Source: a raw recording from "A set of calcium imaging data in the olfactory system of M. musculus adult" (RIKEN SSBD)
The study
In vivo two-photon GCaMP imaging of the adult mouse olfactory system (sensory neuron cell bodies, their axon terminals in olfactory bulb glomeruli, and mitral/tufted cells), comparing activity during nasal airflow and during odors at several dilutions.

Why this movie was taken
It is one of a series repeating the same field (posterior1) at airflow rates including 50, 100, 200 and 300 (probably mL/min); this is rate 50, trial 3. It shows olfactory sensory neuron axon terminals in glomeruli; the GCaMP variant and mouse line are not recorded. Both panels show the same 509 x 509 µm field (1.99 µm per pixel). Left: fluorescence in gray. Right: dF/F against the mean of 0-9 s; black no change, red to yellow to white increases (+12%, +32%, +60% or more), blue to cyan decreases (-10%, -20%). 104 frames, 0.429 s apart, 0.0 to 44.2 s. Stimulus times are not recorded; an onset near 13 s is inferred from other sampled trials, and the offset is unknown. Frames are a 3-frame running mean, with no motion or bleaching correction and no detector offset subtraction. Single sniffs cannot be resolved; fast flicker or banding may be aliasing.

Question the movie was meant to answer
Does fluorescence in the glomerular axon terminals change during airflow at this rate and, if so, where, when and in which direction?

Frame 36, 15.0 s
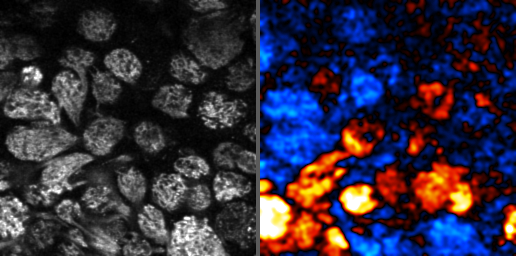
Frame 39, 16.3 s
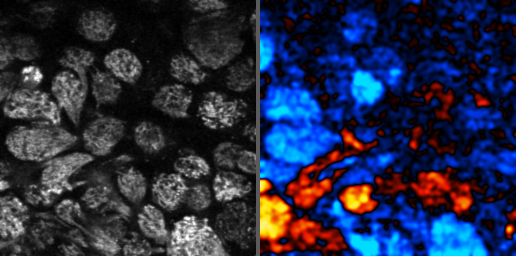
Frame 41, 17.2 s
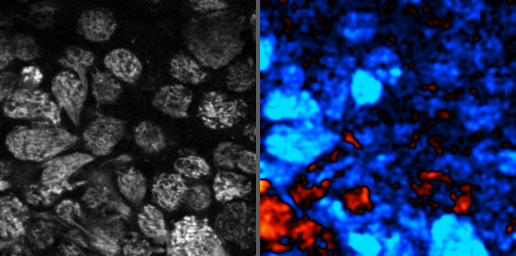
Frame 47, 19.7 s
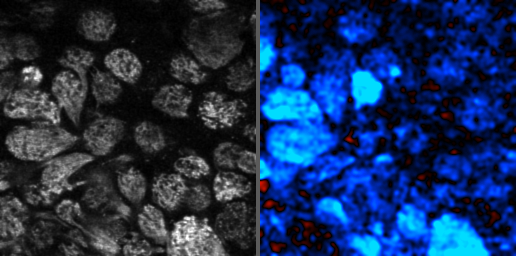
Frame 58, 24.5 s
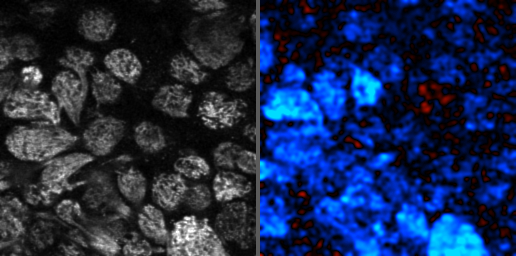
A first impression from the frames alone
Airflow-locked loss of terminal calcium with sharp glomerular borders, lasting beyond the excitation. Seen: the small glomerulus stands below its neighbours at 15.0 s, several others pass 20% below reference by 16.3-17.2 s, and recovery starts mostly after about 22 s. Quiet glomeruli between them lose far less. From the notes: the main decreases repeat in other trials. Inference: airflow may lower tonic sensory firing, perhaps by removing ambient odor from the nose, which is a source not considered in the notes; direct receptor inhibition, lateral presynaptic inhibition, or altered breathing are alternatives.

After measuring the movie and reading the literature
Nasal airflow repeatedly dims particular smell-input glomeruli
When air starts to flow through the mouse's nose, the same minority of smell-input clusters in one imaged field loses calcium signal in every one of six recordings, by about a quarter in the clearest cluster; the cause is untested.

Cause is untested: nothing here images somata, follows breathing, filters the air, blocks inhibition or uses a reference dye.

Each glomerulus collects axons of sensory neurons sharing one receptor. They fire at rest, so terminal calcium can fall as well as rise. It does: of 46 blindly segmented regions, 12 lose more than 5% in 4 of 4 trials at flow 50; all 12 also at 100 and 9 at 300, against 0-1 per movie before onset. The clearest, the small glomerulus, loses 24-28% at 50, 28% at 100 and 21% at 300.

Could processing make this? The three-frame mean blurs timing but cannot create glomerulus-shaped losses. Dips survive without correction and with any reference glomerulus left out, drift is tiny, and texture is preserved in the four regions tested. The separately computed dF/F panel agrees for the small glomerulus. This trial's cyan is exaggerated by a field-wide run-down beginning before onset.

Timing needs rewording. At 50 the strongest excited glomerulus reaches baseline by 20 s, when all six measured regions remain 8-27% low. In the 100 and 300 trials that excited glomerulus falls off at 24.0 s, and the small glomerulus starts recovering at 24.0-26.2 s in all six movies. Its suppression probably spans the flow; there is no stimulus log.

Do excited neighbours cause it? For the small glomerulus this fits poorly: excitation grows from about 12% to 158% while its dip does not deepen. But 5 of 6 regions deepen at 300, and three recover at 18-22 s at 50 yet 25-27.5 s at 300, as excitation would predict. An apparent axon bundle dims too, but its identity is by eye and a larger automatic segment barely falls at 300. I therefore put reduced sensory firing at about 55% and presynaptic inhibition at 30%. Ambient-odor removal alone is about 15%: only 1 of 6 regions fails to deepen as it might predict, and clean air did not significantly shift basal maps as a group in awake mice (PMC13116878).

The nearest opened paper, PMC6768483, reports odor-free flow and pressure effects of both signs on sensory glomeruli, including mild dorsal suppression, as regional averages. What remains is suppression of individual glomeruli, repeated in one field. The probable source, Iwata 2017, could not be read and its Figure 1D likely plots these recordings, so I call this a new case of a known kind.

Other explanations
1. Presynaptic inhibition driven by excited glomeruli, about 30%. For: 5 of 6 measured regions are deeper at 300, and edge, horizontal teardrop and fibrous region start recovery at 18-22 s at 50 but 25-27.5 s at 300, as excitation does. Against: small glomerulus not deeper (-26 mean at 50, -28 at 100, -21 at 300) while the excited plateau is about 12, 53, 158%; it holds full depth to 24 s at 50 after excitation has gone. PMC7335155 cites evidence that such inhibition is largely intraglomerular. Excited glomeruli outside the field are not excluded.

2. Altered breathing or nasal sampling, about 10%; no trace. It would itself act through firing, and overlaps the main explanation.

3. Post-excitation undershoot, under 5% for the main dips, which start without a rise; likely for (150,223), which rises first, and possible for the upright teardrop.

4. Motion, focus, bleaching, display, under 3%. Run-down is real in this trial but field-wide and pre-onset.

5. Blood absorption or pH, about 3%: would have to follow single glomerular borders; not formally excluded without a reference dye.

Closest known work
PMC6768483 (opened, passages read), nearest: OSN glomeruli with clean air and vacuum. Same: odor-free flow or pressure changes OSN input in both directions; lateral bulb negative to positive pressure change, dorsal bulb 'mild response suppression'. Differs: regional z-scored averages. Left as new, subject to the unread source: repeatable suppression of individual identified glomeruli beside excited ones, with its time course.

PMC13116878 (opened): basal glomerular map sustained by endogenous and airflow-driven OSN spiking; clean air no significant group effect, some glomeruli slightly up or down. Differs: slow ratio maps, awake, no airflow-locked dips in passages read.

PMC7335155 (opened): OSN terminals and somata; inhibitory odor responses easier to see in glomeruli than somata. Differs: odor.

PMC3578271 (opened): odor-induced decrease in a glomerulus (mixed pre/postsynaptic dye) and in tonically active juxtaglomerular cells. Differs: odor, cell type.

PMC6597857 (opened): clean-air inhalation suppresses some tufted and mitral cells. Differs: output cells.

Not readable: Iwata 2017; Inagaki 2020 (OSN inhibition by odors; title only); Connelly 2015.

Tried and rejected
Chance: rejected (0-1 of 46 segments in the null; 108 hand-ROI pseudo-dips). Choice of reference glomeruli: dips survive uncorrected and leave-one-out. Gray-panel processing: the separately computed right panel also shows strong decrease in the small glomerulus in 6 of 6 movies. Run-down as whole explanation: rejected, but it inflates this trial. Excluding excited pixels: 50-trial map correlation stays 0.76-0.84.

Went against my reading: 5 of 6 regions deepen at 300; three recover early at 50 and late at 300; the automatic bundle segment falls only 4% at 300; map agreement with 300 is only 0.49-0.76. Median-referenced counts of segments deepening at 300 (8 of 12) are inflated, because the field median itself rises 10.6% there. The small bright glomerulus (31,75) is inconsistent and not counted.

Cannot be run here: somata, breathing, reference dye, GABA-B block, filtered air, no-flow control. Checks were papers not in the collection.

···

In the data above, find the line containing "Question the movie was meant to answer" and the line containing "Frame 58, 24.5 s". Copy exactly the stretch from the first through the second, both included, leaving out any picture.

= Answer to this task =
Question the movie was meant to answer
Does fluorescence in the glomerular axon terminals change during airflow at this rate and, if so, where, when and in which direction?

Frame 36, 15.0 s
Frame 39, 16.3 s
Frame 41, 17.2 s
Frame 47, 19.7 s
Frame 58, 24.5 s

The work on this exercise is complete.